There's a worm out there, a new one in the Win32/Stration family. You
can read about it here:
http://www3.ca.com/securityadvisor/virusinfo/virus.aspx?ID=58375
There's no new hate in yet another windows worm, of course.
This one mass-mails itself to e-mail addresses harvested from the
affected machine. It fakes the "from" address from a handful of domains.
One of these domains is mine. Still no new hate, because this domain
is a spam magnet. It is "niet.com", and "niet" is the dutch
equivalent of "not", sort of. It is often used by the dutch when
filling out web forms that require an e-mail address, and you end up
with addresses like "[email protected]" which means something like
"[email protected]". There are plenty of far more creative, in a not-
safe-for-work kinda way, expressions used in these made-up e-mail
addresses. There are two kinds of email coming in to the niet.com
mailserver: a small handful of confirmation messages ("click here to
confirm that this is indeed a valid email address so we can activate
your account") or far, far, far, far more frequently, email
newsletters by companies that don't believe in double-opt-in.

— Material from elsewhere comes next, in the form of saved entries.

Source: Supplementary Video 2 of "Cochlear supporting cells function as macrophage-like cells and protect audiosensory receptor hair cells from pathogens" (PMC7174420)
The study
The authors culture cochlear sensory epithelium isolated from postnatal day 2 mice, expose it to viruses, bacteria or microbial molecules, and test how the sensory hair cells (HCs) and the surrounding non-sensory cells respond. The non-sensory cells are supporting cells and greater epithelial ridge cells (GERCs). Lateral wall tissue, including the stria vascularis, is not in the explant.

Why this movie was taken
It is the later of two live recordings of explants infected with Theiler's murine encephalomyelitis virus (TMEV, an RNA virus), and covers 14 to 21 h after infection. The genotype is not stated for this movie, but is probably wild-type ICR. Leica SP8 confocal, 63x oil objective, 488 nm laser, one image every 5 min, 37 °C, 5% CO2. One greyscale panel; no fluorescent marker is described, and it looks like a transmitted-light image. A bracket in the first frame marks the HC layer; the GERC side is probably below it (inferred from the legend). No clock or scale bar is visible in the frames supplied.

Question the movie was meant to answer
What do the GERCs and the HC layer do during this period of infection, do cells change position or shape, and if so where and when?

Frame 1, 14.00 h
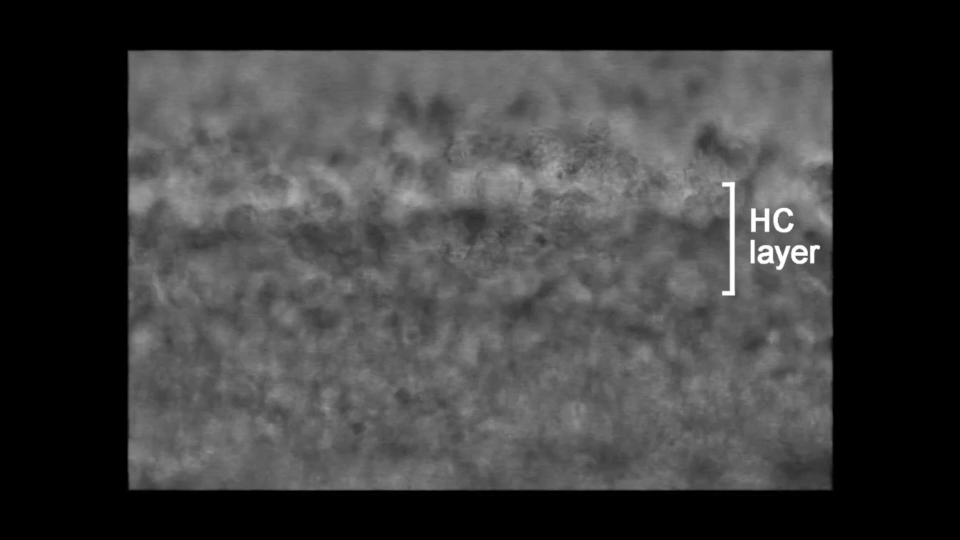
The cochlear sensory epithelium turns sound into nerve signals: hair cells (HCs) deflect their stereocilia and open mechanotransduction channels, while supporting cells hold them in place, seal the apical surface and buffer ions. At postnatal day 2 the tissue is still maturing, and on its medial side lies the greater epithelial ridge, a thick field of columnar cells (GERCs) that in normal development is largely remodelled away before hearing begins. Mammalian HCs are not replaced once the organ matures, so how their neighbours handle a virus matters. TMEV, a picornavirus, replicates in the cytoplasm, and MDA5 senses picornavirus RNA and triggers interferon (PMC6194174). In similar explants given TMEV, supporting cells were infected by 9 h and GERCs by about 16 h, while few HCs were infected (PMC8629241). The movie asks whether the GERCs stay put, change shape or move toward the HCs.

At this point the HC layer still runs across the explant as a continuous band, and the presumed GERC side below it is a closely packed, mottled sheet without obvious gaps. The band is probably already damaged: in the preceding recording, which matches this field, the stereocilia highlighted at 9 h were no longer marked after about 12 h. Rounded bodies and granular material along the band's outer edge may be stressed or shed supporting cells, or dissection damage. Unlabelled contrast cannot show which cells are infected, and one frame cannot show movement.

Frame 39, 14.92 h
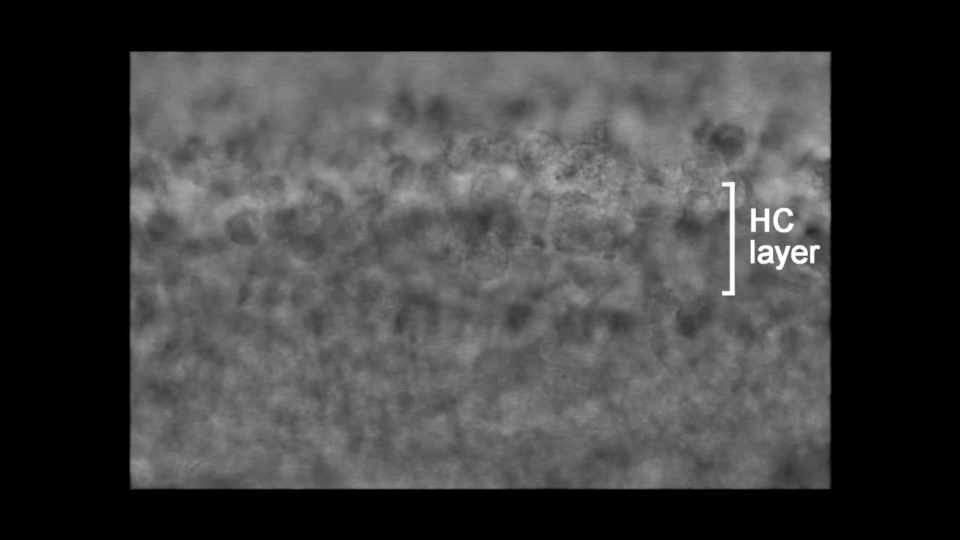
The epithelium is still cohesive, but cells along both edges of the HC layer now look rounder and more separate. On the outer side, one irregular dark cell becomes a compact sphere, mostly between 14.46 and 14.61 h, and by 14.92 h neighbouring bodies in the granular cluster have clear circular outlines. Rounding like this suggests loss of cortical tension balance or adhesion. Picornaviruses cause it in other cells, but culture stress or dissection damage could do the same.

At the inner border, where the HC layer meets the presumed GERCs, a broken row of dark bodies emerges from about 14.3 h and persists. These may be border GERCs or supporting cells changing shape, or cells shifting in depth. Because fine texture in the GERC sheet softens as the band's outlines sharpen, a change in focus or tissue height probably contributes. The sheet shows no gap or clear sideways advance toward the HCs, so migration is not yet established.

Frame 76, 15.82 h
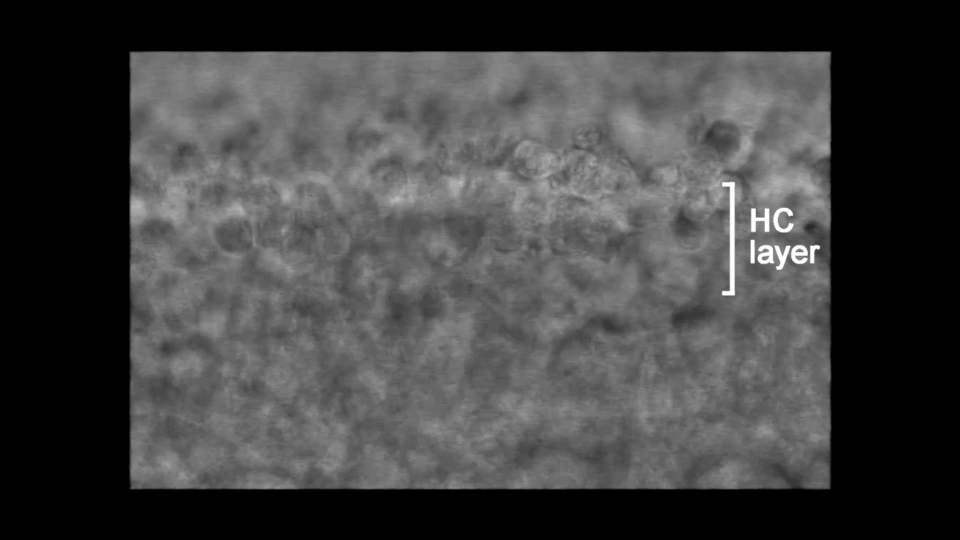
The GERC sheet is starting to change its surface relief, more than its position. Curved dark edges appear within it and beside the HC layer: one begins at about 15.2 h and sharpens by 15.4-15.5 h, another is distinct by 15.7 h, and broader arcs show at the far GERC side by 15.8 h. They probably mark GERCs bulging or buckling, perhaps through actomyosin contraction or cell swelling. Texture across the sheet changes abruptly around 15.2 h, so refocusing may contribute, although the arcs persist afterwards. They do not advance steadily toward the HCs, so migration remains unproven.

Within the HC layer, the dark rounded cell keeps its place while its neighbours gain smooth, swollen-looking contours, and on the outer side one granular body becomes a clear sphere. Rounding thus continues without visible bursting; whether these are HCs or supporting cells is unknown. The row of dark bodies at the inner border has partly dissolved into these arcs, so it was less stable than I suggested.

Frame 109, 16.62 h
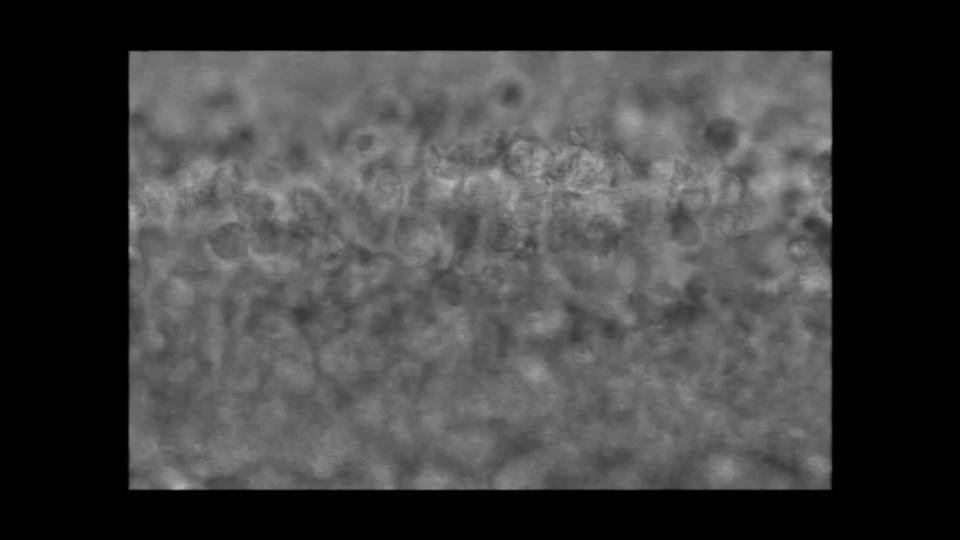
The GERC sheet is still being reshaped, now mostly next to the HC layer. Between about 16.1 and 16.24 h, a long curved boundary appears, running from the inner border into the sheet. It remains at 16.62 h beside smooth, pale, dome-like contours. GERCs or groups of them are probably bulging or sliding past one another as junctional tension changes. A shift in tissue height could also bring existing boundaries into focus, since fine texture softens late in the interval.

The dark arcs at the inner border soften and break up in part, but those at the far GERC side persist, so they probably mark a lasting ridge or edge there. No row of cells can be followed toward the HCs: tissue on both sides of the border shifts by only about a tenth of a cell diameter, with no consistent outward direction. Directed migration therefore remains unproven.

Within the HC layer, more cells have rounded outlines: a large, pale one sharpens from about 16.24 h, and the dark rounded cell gains a similar neighbour by 16.48 h. Both stay in place without visible bursting, so the band is altered but not dispersed.

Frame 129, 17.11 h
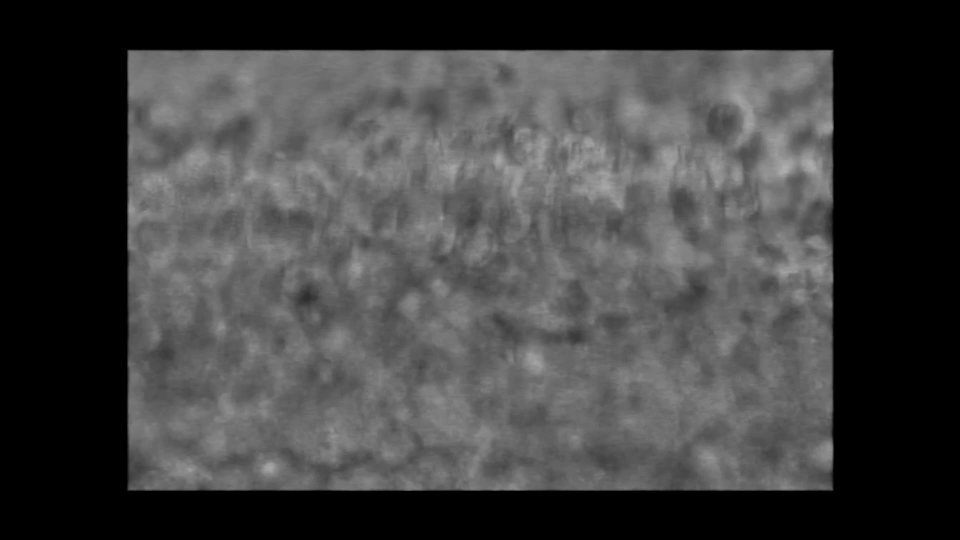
The HC layer starts to move outward, away from the GERC side, at about 16.87 h. By 17.11 h its outer part has shifted by about a third of a rounded cell's diameter, the inner border by less, and the far GERC side by about a tenth. A dark sphere beyond the outer edge travels the same way, which a mere change of optical section would not easily explain, and the lag on the GERC side argues against simple camera drift. In similar explants most supporting cells were lost by 16 h and GERCs were then becoming infected (PMC8629241), so weakened anchorage could let the band slide. Traction, pushing by neighbours or curling of the cut edge could also do it.

The tissue's height or tilt changes too. Between 16.70 and 16.80 h the rounded outlines in the HC layer and the fine texture of the GERC sheet soften together. From about 16.87 h narrow streaks run across the band, perhaps the sides of HCs or supporting-cell processes leaning over.

The long curved GERC boundary has faded, which weakens my suggestion that cells were sliding there. A short dark furrow-like line appears within the sheet by 16.94 h and persists, possibly a local fold. Border tissue follows the HC layer but lags behind it, so GERCs are not shown entering it, and the faded rounded cells cannot be counted as lost.

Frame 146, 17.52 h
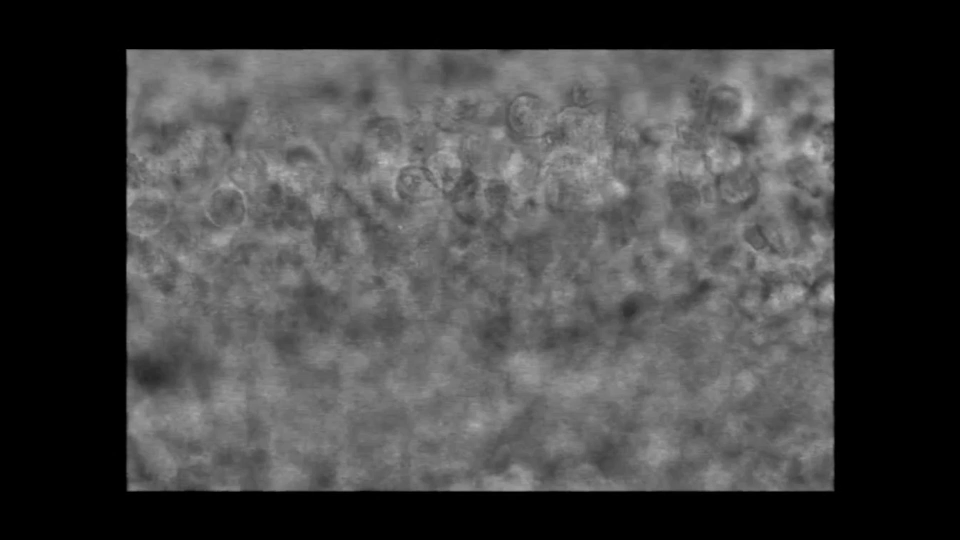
The HC layer keeps moving outward, by roughly another quarter to a third of a cell diameter, and rounded cells come back into view within it. The dark sphere beyond the outer edge moves with the band, while the GERC sheet shifts much less, so tissue between the two is probably being stretched or sheared.

The rounded cells' earlier fading came mainly from a change in the level being viewed, not from cell loss. Two faint circular profiles emerge in the band by 17.38-17.45 h. Between 17.45 and 17.52 h, round outlines sharpen along the whole layer, some enclosing a smaller nucleus-like body, while the cross-band streaks vanish. Such a sudden, widespread switch fits a jump in focus or tissue height better than many cells rounding at once. Some circles may be ordinary HC bodies seen end-on, which weakens rounding as evidence of viral damage. None visibly bursts.

In the GERC sheet, one patch darkens progressively from 17.26 h and persists through the switch, so it may be a local dip, fold or thickening. The furrow-like line softens from 17.26 h but stays in place, and by 17.52 h it lies in a longer oblique dark line reaching the inner border, perhaps a crease where the moving band meets the slower sheet. Border tissue shifts outward a little, but less than the HCs, so it is not catching up with them.

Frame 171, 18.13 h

So now this mail server is swamped with non-delivery reports. As we
all know there is anti-virus out there that knows that this virus
fakes the from line, and still insists in sending a non-delivery to
the from address. Some of them helpfully include the full virus.
This, too, is an old, well-known hate.
What really gets my goat this time around is that some of these mail
servers attempting to deliver these non-delivery reports are so mind-
boggingly stupid that:
1) they use the A record for "niet.com" from DNS to figure out where
to connect to, instead of the MX record.
2) they think the "513 relaying denied" they receive from the machine
pointed to by the A record is a temporary error, and will try again
and again and again. As in, giving me a six digit line count when I
grep for this error in my daily log files.
As to the idiots who wrote these mail servers, I'd like to get their
attention to the relevant RFC's, preferably by wrapping them around a
steel bar and applying it rectally.
I removed the A record for now, and the delivery attempts have died
down. I'll have to check the logs on the machine that is the MX to
see if these brain-dead mail servers use the MX record as a fall-back
attempt to deliver mail, but it would not surprise me. In the mean
time, the MX machine for the domain is so busy it gives "4xx too
busy" errors every now and then. Luckily it is serving only this
domain, and just accepts and stores everything. I'd hate to think
what it would go through if it also had to ran spamassassin or a
virus check on each incoming message.